Greece has illustrated how state capture of just one EU Member State has implications on all of us – not least when EU foreign policy decisions are made by unanimity. But Greece is far from alone; China continues to court central and eastern Europe through its 17+1 initiative. So far it has produced little tangible investment, but this could easily change if Beijing is the only player offering cash-strapped countries a lifeline. Already in some Balkan states and Ukraine we see China moving in with strategic investments. This includes a Chinese firm upgrading a port near Ukraine’s Odessa and a Chinese state-owned firm seeking to purchase aerospace company Motor Sich. In the Western Balkans, Chinese firms are engaged in major infrastructure projects such as an important bridge in Croatia and a highway in Montenegro which increased that country’s debt by 17 percent.

As a Nordic free trader, government action to protect against investment and acquisitions does not sit easily with me. However, this is not a question of free trade, but fairness. China acts like a benevolent global actor but denies Western businesses and investors reciprocal equal access to its markets. In 2016 alone, China’s foreign direct investment in Europe increase 77 % compared to 2015, yet European investments in China decreased by 25 percent, with investors complaining of increased obfuscation. And Chinese businesses are often state-backed and financed – tilting the playing field in a way that would never be accepted in the rest of the free world.

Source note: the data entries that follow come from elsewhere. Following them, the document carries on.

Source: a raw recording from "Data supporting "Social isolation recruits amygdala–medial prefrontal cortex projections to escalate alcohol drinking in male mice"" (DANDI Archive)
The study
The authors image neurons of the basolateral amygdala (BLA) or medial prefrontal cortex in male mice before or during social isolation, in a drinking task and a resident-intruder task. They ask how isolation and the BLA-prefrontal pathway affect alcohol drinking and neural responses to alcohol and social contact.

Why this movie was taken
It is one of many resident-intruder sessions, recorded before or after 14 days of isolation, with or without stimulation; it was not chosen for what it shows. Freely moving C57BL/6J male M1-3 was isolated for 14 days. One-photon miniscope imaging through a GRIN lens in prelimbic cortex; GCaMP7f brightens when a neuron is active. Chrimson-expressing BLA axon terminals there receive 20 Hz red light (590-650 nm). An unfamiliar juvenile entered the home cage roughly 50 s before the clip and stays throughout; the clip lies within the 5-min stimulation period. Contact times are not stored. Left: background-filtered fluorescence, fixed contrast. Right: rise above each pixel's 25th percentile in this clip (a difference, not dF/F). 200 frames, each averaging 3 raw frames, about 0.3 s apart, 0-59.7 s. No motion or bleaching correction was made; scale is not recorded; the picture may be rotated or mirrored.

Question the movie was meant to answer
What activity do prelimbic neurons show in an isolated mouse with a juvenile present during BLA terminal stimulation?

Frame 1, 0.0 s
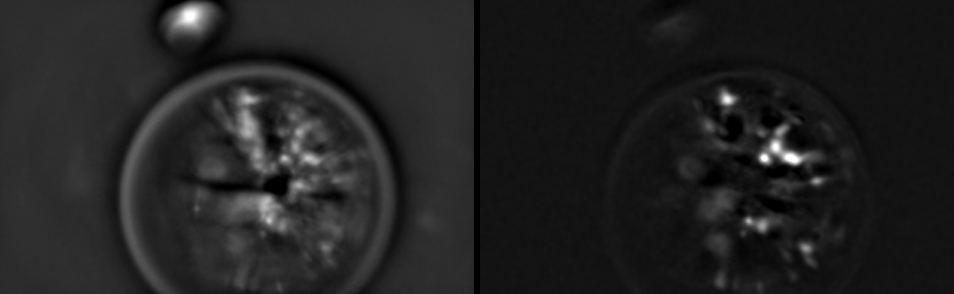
Prelimbic cortex neurons of a freely moving, isolated mouse are seen here through a GRIN lens. Excitatory pyramidal cells, local inhibitory interneurons and long-range inputs together set their firing. When a cell spikes, calcium enters and GCaMP7f brightens. The signal outlasts the spikes: it halves in about 0.3 s in visual cortex [PMC10060165], but takes several seconds in this study's other recordings, with or without stimulation, so a bright cell here fired recently and may already have stopped. BLA axons ending here are mainly glutamatergic; in slices, short 20 Hz trains excite prelimbic pyramidal cells directly and evoke feed-forward inhibition [PMC9803354], so driving these axons could raise some cells and quiet others. Here Chrimson-expressing terminals are already receiving 20 Hz red light and a juvenile has been in the cage for about 50 s, so the clip opens in an ongoing state and has no unstimulated baseline.

Activity is already sparse and uneven: a tight group of three or so compact, soma-like sources stands well above its own low level, with weaker ones near the lens edge and on the far side of the dark, probably vascular, branching gap. Broader, dim patches are probably deeper cells or neuropil out of focus. Some regions sit below their low level, which could be reduced activity, but tissue shift or background filtering could give the same look. One frame cannot assign this pattern to the light, the juvenile or spontaneous firing.

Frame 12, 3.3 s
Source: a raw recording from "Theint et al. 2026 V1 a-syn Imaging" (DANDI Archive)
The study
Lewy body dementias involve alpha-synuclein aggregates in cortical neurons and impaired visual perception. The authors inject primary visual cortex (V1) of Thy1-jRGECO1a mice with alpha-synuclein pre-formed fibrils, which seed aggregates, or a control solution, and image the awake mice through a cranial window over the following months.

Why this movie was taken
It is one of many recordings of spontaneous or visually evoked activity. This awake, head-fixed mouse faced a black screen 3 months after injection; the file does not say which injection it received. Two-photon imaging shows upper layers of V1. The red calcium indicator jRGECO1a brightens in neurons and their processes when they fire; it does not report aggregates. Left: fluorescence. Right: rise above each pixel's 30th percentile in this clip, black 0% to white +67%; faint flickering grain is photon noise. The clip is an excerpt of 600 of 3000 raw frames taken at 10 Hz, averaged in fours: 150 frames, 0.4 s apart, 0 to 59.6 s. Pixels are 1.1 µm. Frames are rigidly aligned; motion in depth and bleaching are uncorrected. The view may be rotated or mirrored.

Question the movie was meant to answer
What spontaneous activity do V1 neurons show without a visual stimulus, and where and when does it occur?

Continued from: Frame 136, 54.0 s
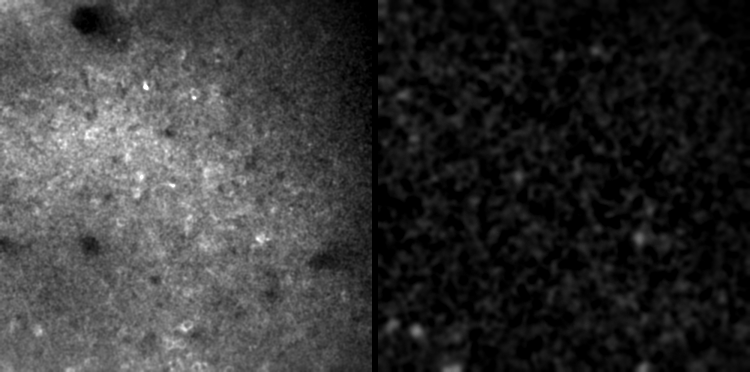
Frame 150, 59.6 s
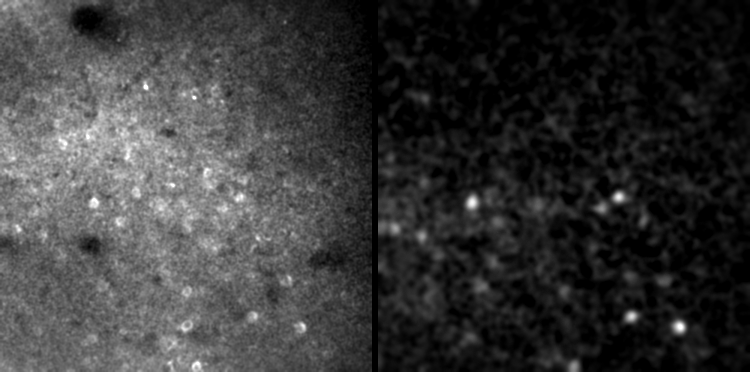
V1 ends the clip as it began, with firing passing among small, changing groups of cells, interrupted by near silence. The weak recovery of 54.0 s lapses, different scattered neurons fire at 55.2 and 55.6 s, and almost every cell is at rest by 56.0 s. At 56.4 s a right-of-centre neuron bursts beside the site that was faint at 54.0 s. At 56.8 s it stays strong as its close neighbour, an upper neuron and a left-side one join over a mild neuropil rise. The left-side cell dips at 57.2 s and is the only clear response at 57.6 s, so cells recruited together again differ in when they fire. Outlines jump at 56.8 s and return by 57.2 s, so a brief depth shift may add to the weaker members of this group.

After another lull, neuropil returns at 59.2 s with the left-edge neuron, faint at 58.8 s, leading; it is already declining by 59.6 s. Two lower-right neurons, one left of centre and one right of centre now lead, over neuropil strongest in the lower left. One of the lower-right pair is the neuron that flared at 2.0 s. Several rings sharpen as the cells brighten, so a depth shift may inflate this final rise.

Over this minute, spontaneous activity is sparse, recurring and distributed, without a consistent spreading direction. It does not reveal which injection the mouse received.

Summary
V1's upper-layer pyramidal neurons fire in short bursts that raise calcium and brighten jRGECO1a, while neuropil glow reflects pooled activity in dendrites and axons. Recurrent, thalamic and arousal-related inputs probably set the background from which a few cells burst. Starting with few cells active at 0.0 s, V1 alternates between near silence (11.6, 13.6, 34.8, 38.8, 52.8 and 56.0 s; deepest at 34.8 s) and episodes lasting roughly 0.4 to 2 s. Neuropil rises broadly by about 9 to 14% at 2.4 to 3.2, 5.6, 8.4, 15.6, 19.6, 26.0 to 26.8, 32.0 and 37.6 s; later rises are smaller. Within them, scattered neurons join and drop out at different times, so leadership changes within a second. Certain neurons return: one dominates at 34.0 s and again at 37.6 s, another fires at 4.4, 10.4 and 31.6 s, and a ring-shaped one at 15.6 to 18.0, 25.6, 45.2, 46.4 and 50.0 s. Some bursts occur almost alone, as at 4.4, 12.4 and 46.8 s. Tissue displacement is clearest at 15.6 to 18.0 s, with smaller shifts near 32.0 and 56.8 s, and may enlarge those changes.

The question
The movie answers this partly. Without a visual stimulus, V1 shows sparse, recurring bursts distributed across the labelled tissue, with changing membership and no consistent spreading direction. The quiet frames at 13.6 and 34.8 s contrast with 8.4, 15.6 and 26.8 s, when scattered somata and neuropil rise together, and with 36.8 and 59.6 s, when different neurons lead. The number of strongly active somata follows neuropil without a lag at this frame rate (r about 0.75). Single-cell bursts at 34.0 and 48.8 s are the most secure, though their peaks exceed the display range. The exact size of field-wide rises is less secure because of depth motion, but bright and dim frames show nearly the same resting structure, and large changes such as 19.6 and 38.8 s come with little change in cell outlines. Spike counts, causes and true synchrony are unresolved at 0.4 s without running or pupil records; in darkness, V1 excitatory neurons respond little to running in other work [PMC5030095]. One minute from one animal with unknown injection says nothing about alpha-synuclein's effect.

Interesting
1. Neuropil and somata usually rise together but can separate: neuropil is raised at 11.2 and 39.2 s with few somatic responses, while single cells fire in quiet tissue at 4.4, 12.4 and 46.8 s. Diffuse input may often stay subthreshold locally. Confidence is moderate that they separate, low on mechanism. Test with volumetric or motion-referenced imaging, pupil and running records, and labelled thalamic axons.

2. Neurons recruited together stop separately (32.0 to 32.4 s; 34.0 to 34.4 s). Steep falls fit the indicator's half-decay of 110 to 180 ms in V1 [PMC6181368], so a signal that persists suggests continued firing. Cell-specific drive or inhibition may limit each burst. Confidence is good that durations differ, especially at 34.4 s where the tissue hardly moves, and low on mechanism. Test with faster imaging plus a calcium-insensitive reference, then manipulate parvalbumin or somatostatin interneurons.

3. One compact upper-left body stays bright throughout without a clear rise. It could be lysosomal indicator, known in these mice [PMC6181368], autofluorescent material or a cell with high resting calcium. Confidence is high for its persistence, low for its identity. Test with spectral imaging, then post hoc LAMP1 and phospho-synuclein staining of the same site.

Autocrats and dictatorships are skilled at turning our open, liberal societies into our achilees heel. I know how, in the middle of a crisis situation, leaders lack the bandwidth to think past the immediate. The earth is being reshaped by the hour and we will all have to live with the long-term consequences. That is why it is imperative that Europe takes steps now to prevent the West from sleepwalking into the economic yolk of a Communist dictatorship.